● Task to carry out
From the first line of the material below to the line containing "Why this movie was taken", repeat every line exactly and add nothing.

● Given data
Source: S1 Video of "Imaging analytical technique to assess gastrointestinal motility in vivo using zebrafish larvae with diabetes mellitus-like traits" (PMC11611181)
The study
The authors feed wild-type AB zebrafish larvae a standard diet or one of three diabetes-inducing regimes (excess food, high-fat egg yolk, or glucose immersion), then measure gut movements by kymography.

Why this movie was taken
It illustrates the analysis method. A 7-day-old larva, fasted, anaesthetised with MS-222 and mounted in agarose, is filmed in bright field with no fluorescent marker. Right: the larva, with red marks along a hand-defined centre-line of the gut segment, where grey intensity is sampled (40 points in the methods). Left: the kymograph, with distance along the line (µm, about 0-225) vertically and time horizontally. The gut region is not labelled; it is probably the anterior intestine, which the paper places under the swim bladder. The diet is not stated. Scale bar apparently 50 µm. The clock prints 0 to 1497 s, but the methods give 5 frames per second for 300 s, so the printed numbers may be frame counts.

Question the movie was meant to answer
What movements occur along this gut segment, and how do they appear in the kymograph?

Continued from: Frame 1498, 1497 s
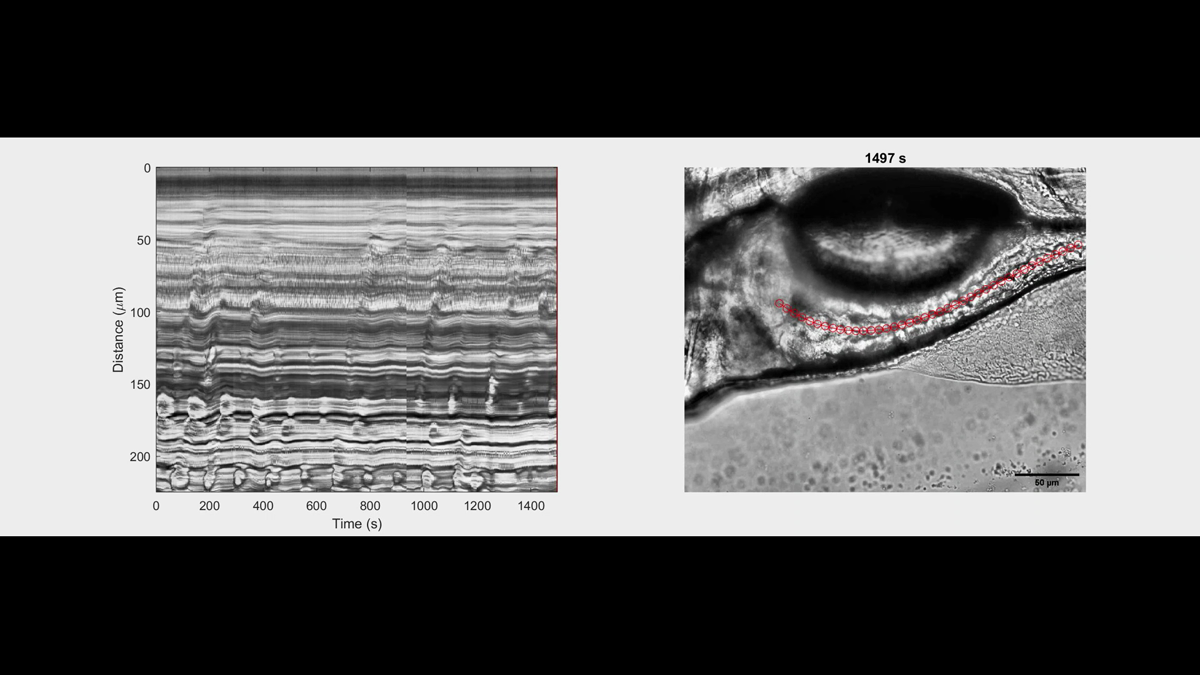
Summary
The larval gut is an epithelial tube wrapped in smooth muscle, which from other work is coordinated by enteric neurons and probably paced by interstitial cells of Cajal. Here, probably in anterior intestine, shallow rings of narrowing ran repeatedly headward. The tailward end (beyond 200 µm) started ten clear contractions between clock 54 and 1110, about every 117 units (23 s if the clock counts frames); eleven passed the middle (135 µm) between 66 and 1380, about every 131 units (26 s). They travelled at about 0.7-0.95 µm per unit (3.5-5 µm/s). Seven pinched the wall clearly at 85-95 µm, near 130, 240, 370, 760, 1035, 1310 and 1435; five of these went on past 65 µm. Two, near 444 and 576, stopped at the middle, and two, near 905 and 1175, were weak. Strong waves came with a tailward slide of the wall, largest near 115-160 and 355-390, followed by recoil headward. After about 1200 the tailward end could no longer be followed. Pacing with variable recruitment of circular muscle is probable, but was not directly seen.

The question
The movie answers this well for movement. The main pattern is a slow headward wave of narrowing. In the kymograph, still tissue gives level bands; narrowing gives bulges that open and close (160-175 µm and beyond 200 µm); propagation gives slanted tracks, later at smaller distances (187 to 170 µm near 105-125; 140 to 48 µm near 714-816; 105 to 50 µm near 1020-1090). Axial slides bend many bands together (tailward near 120-160, back by 230). In the larva, the two sides converge by a few micrometres, for example from about 12 to 6 µm apart near clock 150. The break at 936 is a jump of the whole scene by about 1.2 µm, not a gut movement. Fine striping at 60-95 µm has no established source. Muscle force, transport of contents and the time unit remain uncertain, although counting frames gives a rate closer to published ones (PMC8821699).

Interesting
1. All the waves traced ran headward, although the larva was fasted. Headward waves in the anterior intestine may mix food in a fish without a stomach (PMC7859111). Confidence is high in the direction, low in the function. Tracked luminal beads in fed and fasted larvae would show whether contents move or only mix.

2. The tailward end repeated faster than the middle, and the delay between them grew from about 55 units early on to over 100. Two coupled pacemaker regions slipping in phase, or slowing conduction, could explain this. Confidence is moderate in the timing, low in the cause, because individual waves are hard to link across 150-200 µm late in the recording. Calcium imaging of muscle, and of Cajal cells, along the whole gut would separate these.

3. Waves reached different distances while the beat in the middle stayed regular. Shortening may fall below a visible level, or neurons may gate recruitment. Confidence is moderate that reach varies, low in the cause. Recording at several MS-222 doses, with and without neural block, would test this.

● Written reply
Source: S1 Video of "Imaging analytical technique to assess gastrointestinal motility in vivo using zebrafish larvae with diabetes mellitus-like traits" (PMC11611181)
The study
The authors feed wild-type AB zebrafish larvae a standard diet or one of three diabetes-inducing regimes (excess food, high-fat egg yolk, or glucose immersion), then measure gut movements by kymography.

Why this movie was taken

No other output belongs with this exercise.